Required action — Return every line below in which "imaging" appears.
*** Opening Data ***
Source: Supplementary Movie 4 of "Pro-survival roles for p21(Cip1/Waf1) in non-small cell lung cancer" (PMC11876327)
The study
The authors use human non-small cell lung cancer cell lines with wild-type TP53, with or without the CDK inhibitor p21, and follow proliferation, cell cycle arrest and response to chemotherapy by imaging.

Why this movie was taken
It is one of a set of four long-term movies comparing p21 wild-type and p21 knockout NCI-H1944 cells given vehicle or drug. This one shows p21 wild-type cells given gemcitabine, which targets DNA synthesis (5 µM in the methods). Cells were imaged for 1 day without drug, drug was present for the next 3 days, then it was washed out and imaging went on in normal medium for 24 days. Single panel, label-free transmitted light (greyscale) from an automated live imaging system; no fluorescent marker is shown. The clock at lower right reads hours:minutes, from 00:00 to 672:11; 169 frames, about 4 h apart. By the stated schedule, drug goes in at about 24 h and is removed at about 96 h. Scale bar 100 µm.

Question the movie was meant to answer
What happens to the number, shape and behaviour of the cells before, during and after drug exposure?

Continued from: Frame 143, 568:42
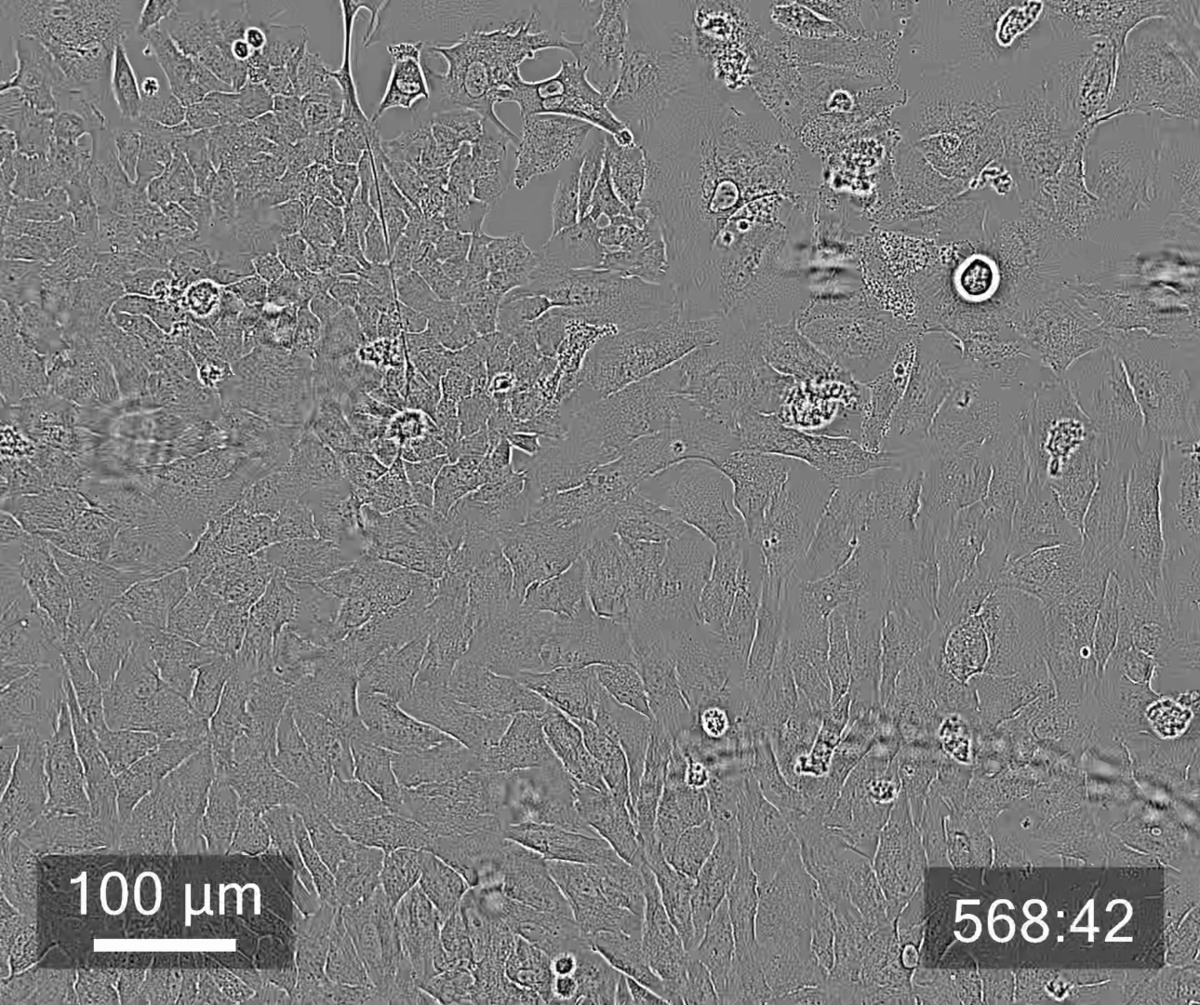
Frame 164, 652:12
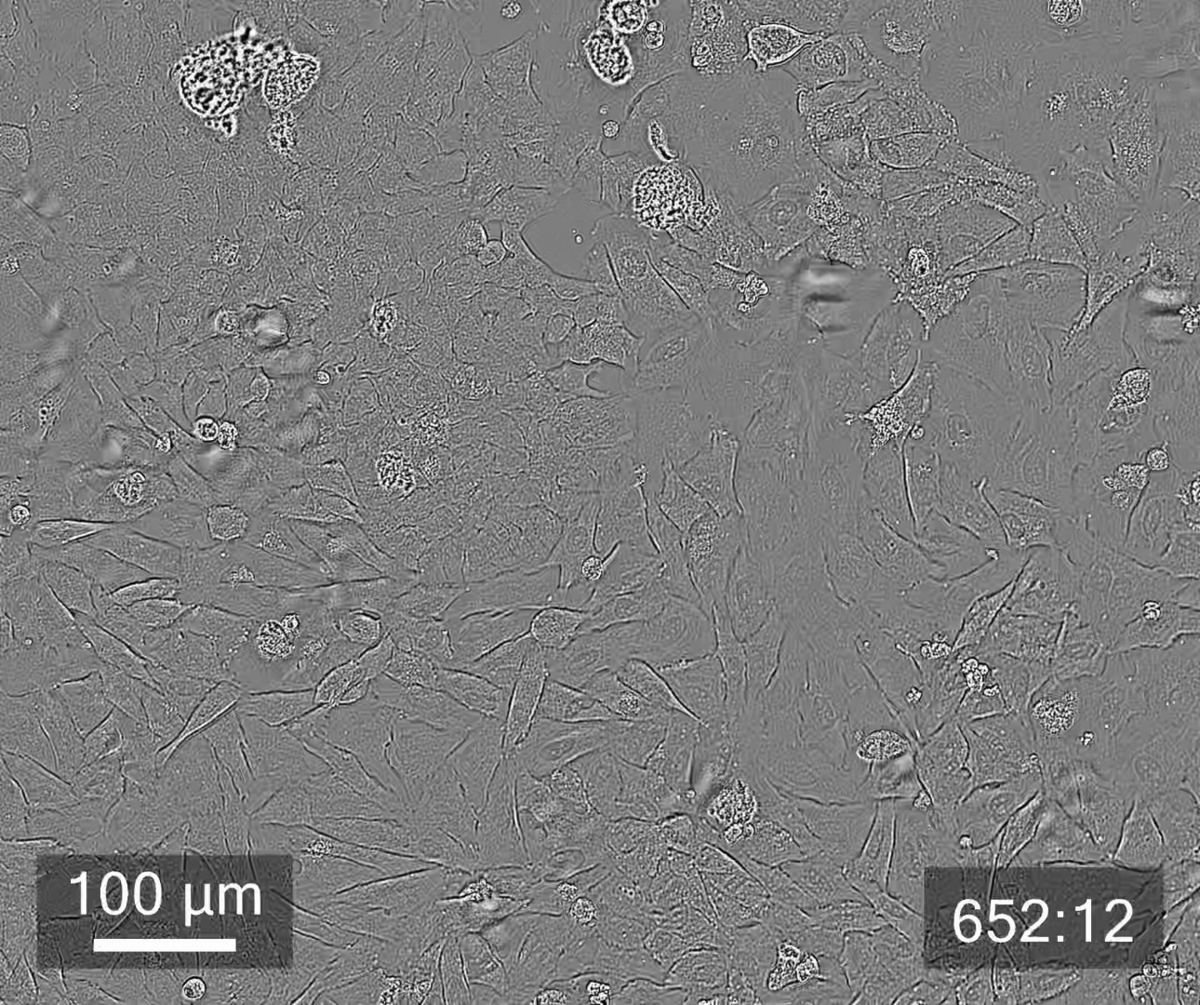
Recovery continues, with dividing cells keeping the layer closed while damaged cells still die among them, about 23 days after washout. New pairs of small, smooth round cells appear in or beside the cobblestone sheet at 584, 624 and 640 h and do not persist as fixed pairs, as expected for daughters that flatten, though no division can be followed through. Below the sheet, slender cells remain crowded but cross one another at more varied angles.

One giant cell shows the opposite fate. Beside the sheet it stands rounded, at first with a wide balloon of membrane at 588 and 592 h, and remains about 50 µm wide and unspread to 620 h. At 624 h it is a rough mass ringed by blebs; by 628 h most blebs are gone but the coarse, granular body remains. Over 30 h of rounding without daughters suggests late death of an enlarged, possibly polyploid survivor, perhaps after a failed mitosis. Another unspread round cell, probably the one noted earlier, drifts along the top through 640 h, making normal mitosis very unlikely.

The upper right now carries more cover, though its cells stay broad and granular. The sheet and its margin keep their places between 648 and 652 h, while several loose rounded masses disappear or turn up elsewhere, so a medium exchange probably moved only what was barely attached.

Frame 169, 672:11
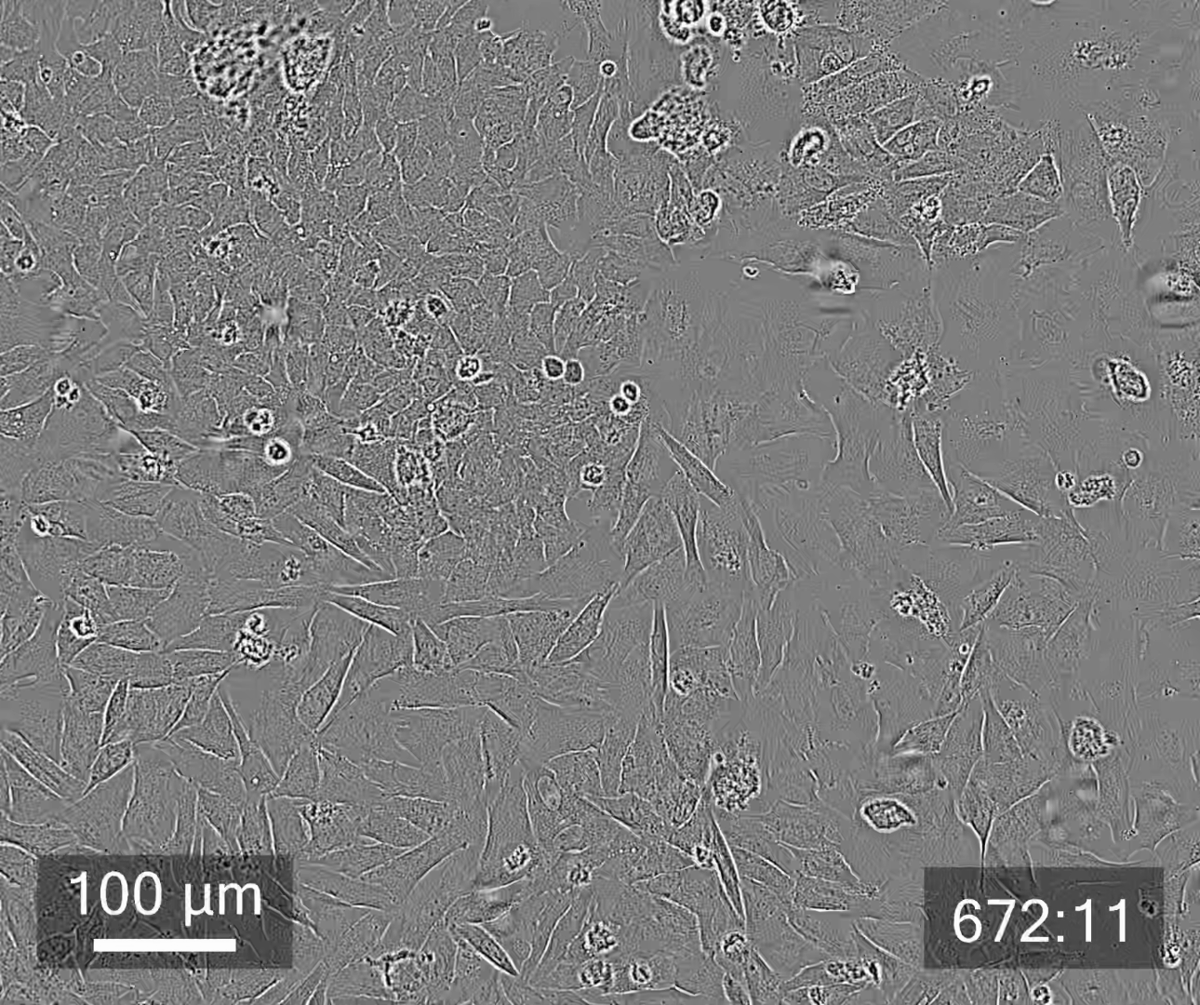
The population ends the movie in partial regrowth: about 24 days after washout, a proliferating colony coexists with cells that still look arrested or dying. Within the cobblestone sheet, paired cells are seen at 656 and 664 h and are gone 4 h later, as expected for daughters flattening back into the layer. Two new smooth pairs stand at its right margin at 672 h, so division is probably frequent, though no complete mitosis is captured. The sheet and neighbouring flat cells also narrow the smooth gap at that margin.

One pair at the sheet's lower left stays rounded from 656 to 672 h, so my earlier use of paired round cells as a division sign was too general; this one is more likely stalled or dying. Broad, granular cells persist at upper right, and rough masses remain. Gemcitabine thus left unequal fates: death, lasting enlargement and, in some survivors or their descendants, renewed cycling. Temporary p21-supported arrest could have allowed that escape, but only comparison with the knockout can test it.

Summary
NCI-H1944 cells must copy DNA to multiply, the step gemcitabine attacks. Damage can activate p53 and p21, which blocks the CDKs, though no frame shows these molecules directly. Before drug, cells divided and spread, largely covering the dish by 24 h. They kept spreading for about 20 h in drug. Many then rounded up from 44–68 h and were probably dying, and the attached layer thinned from over 90% cover at 60 h to a little over half at 96 h, while survivors became broad and flat but stayed motile and gathered round cells into clumps. The scheduled washout removed most clumps by 100 h without visibly reducing the attached cover, but loss continued, leaving the centre largely bare by 168 h. A second abrupt loss of aggregates, between 264 and 268 h in the same field, probably followed another medium exchange and left sparse survivors at 316 h. Flat cells moved in from about 384 h, and a patch of about six small cells at 400 h grew into a cobblestone sheet by 528 h. At 672 h this colony coexists with broad, granular cells and rough, probably dying ones.

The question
The movie answers this well for one field. Number rises before drug (00:00–24 h), falls through delayed loss during and after it (about 64–168 h), stays low at 316 h, and recovers from about 400 h to 672 h. Shape shifts from modest epithelial-like cells to broad or spindle-shaped survivors (124 h), then to a mix of small cobblestone, slender and giant cells. Movement persists throughout, whereas convincing division returns only at about 420 h, nearly two weeks after washout. Death, arrest and renewed cycling are inferred, because no complete mitosis is captured after drug and immigration contributes. In the companion movies, vehicle-treated p21 wild-type cells also carry many rounded cells but keep a closed layer, whereas gemcitabine-treated knockout cells lose far more cover by 100 h, are nearly absent from 268 h and do not regrow by 672 h. That fits p21 aiding survival, although each is a single field.

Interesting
1. Regrowth is uneven: a compact small-cell colony roughly doubles each day from 400 to 456 h beside giant, apparently non-dividing cells. Paired and bridged daughters make division likely; whether one survivor founded the colony is unsure. Lineage barcodes with live p21 and CDK2 reporters would test whether founders had lower p21 or less initial damage.

2. Survivors haul rounded cells, merging aggregates (176–216 h) and pulling pieces away (216–232 h). Movement is clear, but active traction is only probable, and I cannot tell whether survivors engulf what they gather. Some vacuole-filled cells stay attached for days. Myosin inhibition, traction measurements and pH-sensitive labelling of dead cells would separate pulling, drift and engulfment.

3. Giant cells round up for many hours without dividing. One about 40 µm across at 460–476 h probably respreads as a vesicle-packed cell that is gone by 492 h; another stays rounded from 588 to 620 h and blebs at 624 h. Failed mitosis of polyploid cells could explain both; this is tentative. Chromatin and caspase reporters would show whether failed mitosis preceded death.
*** Closing Data ***
Solution for this exercise —
The authors use human non-small cell lung cancer cell lines with wild-type TP53, with or without the CDK inhibitor p21, and follow proliferation, cell cycle arrest and response to chemotherapy by imaging.
It is one of a set of four long-term movies comparing p21 wild-type and p21 knockout NCI-H1944 cells given vehicle or drug. This one shows p21 wild-type cells given gemcitabine, which targets DNA synthesis (5 µM in the methods). Cells were imaged for 1 day without drug, drug was present for the next 3 days, then it was washed out and imaging went on in normal medium for 24 days. Single panel, label-free transmitted light (greyscale) from an automated live imaging system; no fluorescent marker is shown. The clock at lower right reads hours:minutes, from 00:00 to 672:11; 169 frames, about 4 h apart. By the stated schedule, drug goes in at about 24 h and is removed at about 96 h. Scale bar 100 µm.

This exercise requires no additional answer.